Summary
holding the employee’s injuries did not arise out of employment when the employee for unknown reasons or for curiosity, while eating lunch, attempted to set off a single dynamite cap and accidentally detonated other dynamite caps
Summary of this case from Weaver v. DedmonOpinion
Filed 28 September, 1955.
1. Master and Servant 40c, 55d — Where there is sufficient circumstantial evidence in the record to sustain the finding of the Industrial Commission to the effect that claimant was injured in an explosion of a number of dynamite caps resulting when he idly or out of curiosity attempted to set off a single dynamite cap during his lunch hour, and that therefore the injuries did not arise out of his employment, the Superior Court is without power to reverse.
2. Master and Servant 50 — The burden rests upon claimant in a proceeding under the Workmen's Compensation Act to show that his injuries arose out of his employment.
APPEAL by defendants from Parker (Joseph W.), J., June Term 1955, ONSLOW. Reversed.
Hughes Abbott for plaintiff appellee.
Barden, Stith McCotter for defendant appellants.
WINBORNE and HIGGINS, JJ., took no part in the consideration or decision of this case.
Proceeding before Industrial Commission for compensation for personal injuries received by plaintiff employee.

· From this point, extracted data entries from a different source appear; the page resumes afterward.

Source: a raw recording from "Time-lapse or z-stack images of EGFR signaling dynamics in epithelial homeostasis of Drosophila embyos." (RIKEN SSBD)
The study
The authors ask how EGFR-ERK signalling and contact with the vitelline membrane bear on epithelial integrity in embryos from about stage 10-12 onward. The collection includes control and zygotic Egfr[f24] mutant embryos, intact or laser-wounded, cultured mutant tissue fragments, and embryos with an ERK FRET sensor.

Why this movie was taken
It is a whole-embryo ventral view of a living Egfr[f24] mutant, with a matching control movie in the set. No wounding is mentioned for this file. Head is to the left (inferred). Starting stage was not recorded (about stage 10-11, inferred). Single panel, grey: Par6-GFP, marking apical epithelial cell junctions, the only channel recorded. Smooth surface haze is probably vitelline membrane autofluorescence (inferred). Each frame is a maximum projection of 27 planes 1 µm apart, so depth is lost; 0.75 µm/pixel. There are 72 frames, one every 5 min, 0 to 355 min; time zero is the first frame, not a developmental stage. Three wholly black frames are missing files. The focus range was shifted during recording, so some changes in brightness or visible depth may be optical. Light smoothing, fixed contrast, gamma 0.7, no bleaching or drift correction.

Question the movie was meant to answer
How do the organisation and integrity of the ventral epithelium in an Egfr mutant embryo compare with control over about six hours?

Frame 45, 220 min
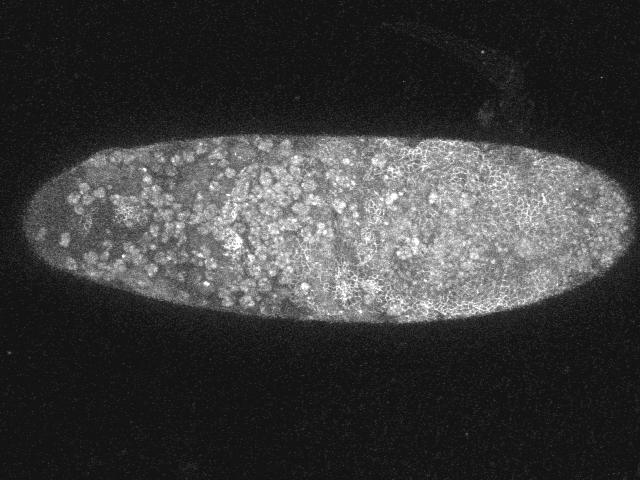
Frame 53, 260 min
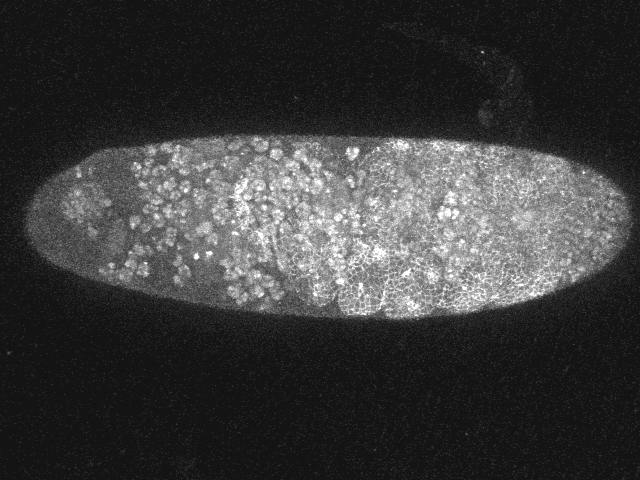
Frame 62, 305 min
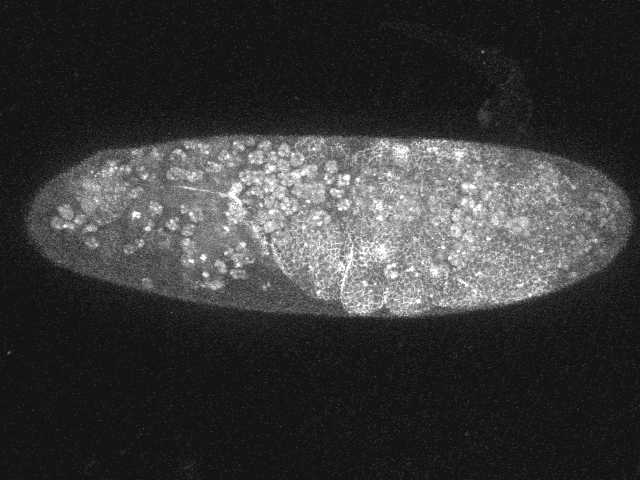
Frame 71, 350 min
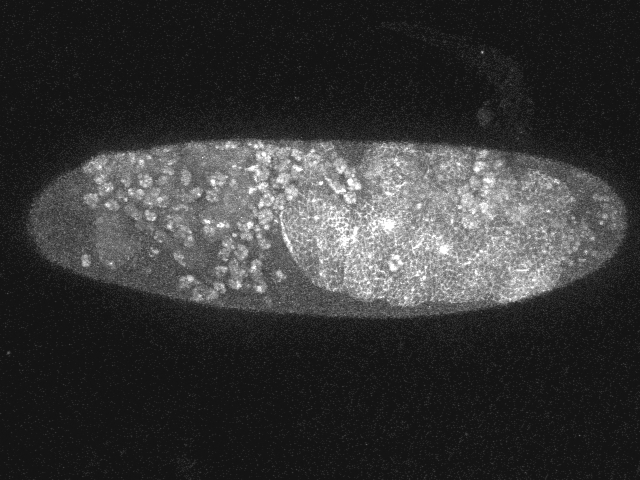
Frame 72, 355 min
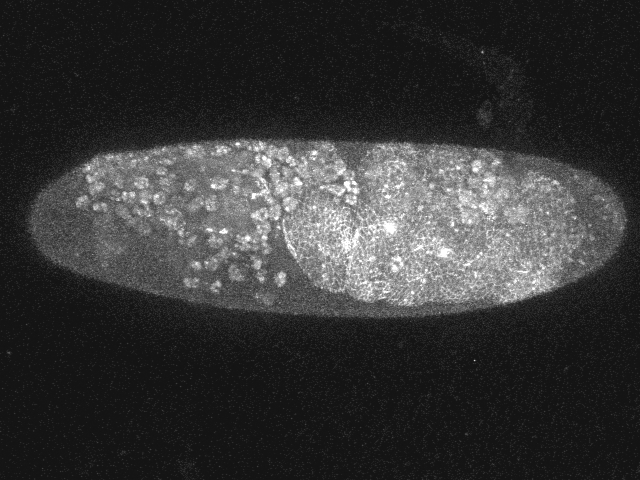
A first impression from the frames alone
Bilateral, segment-spaced Par6-rich foci appear on the ventral face and may be lateral structures drawn ventrally. Seen: star-like Par6-rich foci persist in the continuous trunk mesh. At about 300-310 min two lie along one flank and two along the other. Each pair is spaced about one lobe (roughly 40 µm, read from contact sheets), and outlines converge on at least one focus. The notes use bright spots only as tracking landmarks. Inference: repetition on both sides suggests patterned organs, such as tracheal pits or their closing openings, rather than random contraction scars. If so, lateral epidermis now covers the ventral face after ventral ectoderm was lost, which would explain why the mesh looks repaired. Alternatives are constricted scars where dying cells left, or knots inherited from 220-250 min.

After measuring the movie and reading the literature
Paired bright spots may mark leg precursors
In one fly embryo lacking EGF receptor, whose head skin had collapsed, four bright junction-rich spots (two per side) appeared in the surviving body skin; they resemble six spots in one normal embryo and may be leg precursors rather than breathing-tube openings or scars, but no identity marker was imaged.

What cannot be tested comes first: no marker for leg or trachea, no raw planes, and one mutant embryo. Two checks went against my reading: a T1 focus is missing, and a supposed shared patch shape failed measurement.

What is seen: the skin of this Egfr mutant collapses from the head backward, but a coherent trunk sheet survives. From about 255-265 min four Par6-rich foci are visible in it, two on each flank, 41-48 µm apart along a flank and offset alike across it. Three of four last to the end; U2 is lost after frame 66. Against random mesh, L1 stands out in 9 of 10 frames and L2 in 7 of 10. Against edge-matched sites U1 stands out in 6 of 6 but U2 in only 2 of 6. In a persistence ranking including edges, L1 is 15th of 65 and L2 lower. The observation holds, but contrast is modest and the pattern carries it.

The one control embryo has six foci, three per flank, in three anterior trunk segments, with overlapping size and spacing and little contrast one to four segments further back. Leg primordia are restricted to thoracic segments (PMC6162442). I therefore favour leg primordia at 0.60, an inference for these four foci only. Fold ends, scars, tracheal remnants and chance share the rest. Tracheal pits come in ten pairs and form hours earlier.

The proposal that lateral skin was drawn ventrally is partly supported. The foci start at 74 and 87 degrees of left-right separation, against 89 and 95 in control. One pair then closes from 81 to 58 µm by frame 72 and the other from 94 to 74 µm by frame 66, more in angle than the one control pair followed. Why they converge is untested, and body roll or detachment may contribute.

Could processing produce this? Averaging alone cannot: the lower foci are visible in single frames. Maximum projection could make a fold or stacked cells look like a focus, and unrecorded focus shifts could alter onset and brightness; the black frames (15, 17, 20) lie earlier. The same projection in the control yields foci too, so their resemblance does not remove this risk.

The source paper (PMC10108703) reports collapse and retained thoracic epithelium; the passages read do not mention foci. What is left as new is small: probable leg primordia persisting in one Egfr mutant, somewhat unexpected because EGFR is credited with promoting leg fate. Dll or esg staining with raw stacks in several mutants would decide.

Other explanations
Inner ends of segmental grooves or folds of the buckling sheet (0.14): for, both lower foci lie near the rear of a lobe and the sheet is folding. Against, compact rather than linear, and control foci lie just ahead of a groove line without joining it. Raw planes are needed.

Constriction scars where dying cells left (0.13): for, extrusion occurs in the same sheet, with a bright rosette near (397,265) at frame 71. Against, 2-and-2 arrangement with matched spacing, persistence of an hour or more, counterparts in an undamaged control. The chance of such pairing could not be quantified.

Tracheal pits or spiracular remnants (first reader; 0.07): for, segmental and bilateral. Against, ten pairs of placodes form at stage 10-11 (PMC8803062), near salivary placode stage (0-60 min here), whereas these appear at about 255 min, two per flank. Late closing openings were not tested with a marker.

Stuck extruded cells, chance bright mesh or projection overlap (0.06): U2 and, in some frames, L2 do not exceed background. Against, constant spacing over an hour.

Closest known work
Nearest for the biology: PMC6162442 (opened, review, passages only). Leg and wing primordia are distinct groups in thoracic segments of late embryos; EGFR represses Dll ventrally and promotes ventral (leg) fate, citing Kubota 2000 (not read; not found in PMC). Same: thoracic restriction. Left as new: live Par6-GFP foci at these places in one Egfr mutant, if they are leg primordia.
Nearest for the data: PMC10108703 (opened): same movies; collapse and retained thoracic epithelium; foci not mentioned in the passages read.
PMC2891808 (opened, passages only): Dll and esg in ventral primordia at stage 14; other genes mutated.
PMC8803062 (opened in a check, passages only): ten pairs of tracheal placodes; bears on the tracheal rival.
PMC6231689, PMC5332939, PMC8365472 (opened, passages only): EGFR and survival, EGF review, leg genes; no matching foci found.
PMC6707767 (not opened; abstract only): tracheal background.

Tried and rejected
Back-tracking before frame 51: the tracker follows ordinary mesh or the edge, so no origin was assigned.
Ranking by single-frame contrast or persistence with edges included: lower foci not exceptional.
Chance-pairing of interior maxima: did not recover L2, so uninformative.
Patch asymmetry as a shared feature of mutant and control: failed.
Kymographs for segment identity: one groove, about x=325 to 348, suggests T2/T3; continuity poor elsewhere.
Search for T1 and A1 foci: nothing consistent.
Literature on Egfr-mutant leg primordia or Par6 enrichment there: none found.

Plaintiff was injured when 300 dynamite caps exploded. He was then alone in the "doghouse" for the purpose of eating his lunch. The Commission found the facts which included the following: "8. That in the absence of the other employees as above set out, the plaintiff . . . out of curiosity or for reasons unknown, wired the blasting machine . . . and in his attempt to set off a single dynamite cap ignorantly and accidentally detonated the 300 dynamite caps beside the doghouse resulting in a terrific explosion and in the injuries which he sustained," and concluded "that the injury (suffered by plaintiff) did not arise out of the employment."
Upon such finding and conclusion the Commission denied the claim. On appeal the court below reversed and defendants appealed.
We are constrained to concur in the conclusion of the full Commission that there is sufficient circumstantial evidence in the record to sustain the finding of fact No. 8 made by the Commission and its conclusion based thereon. Since the testimony contains evidence sufficient to support the finding made by the full Commission, the court below was without authority to reverse.
Furthermore, the burden rested upon the claimant to show that his injuries arose out of his employment, and there is implicit in the positive findings and conclusions of the Commission the further finding that the plaintiff had failed to carry the burden placed on him by law. Hence, the judgment entered in the court below must be
Reversed.
WINBORNE and HIGGINS, JJ., took no part in the consideration or decision of this case.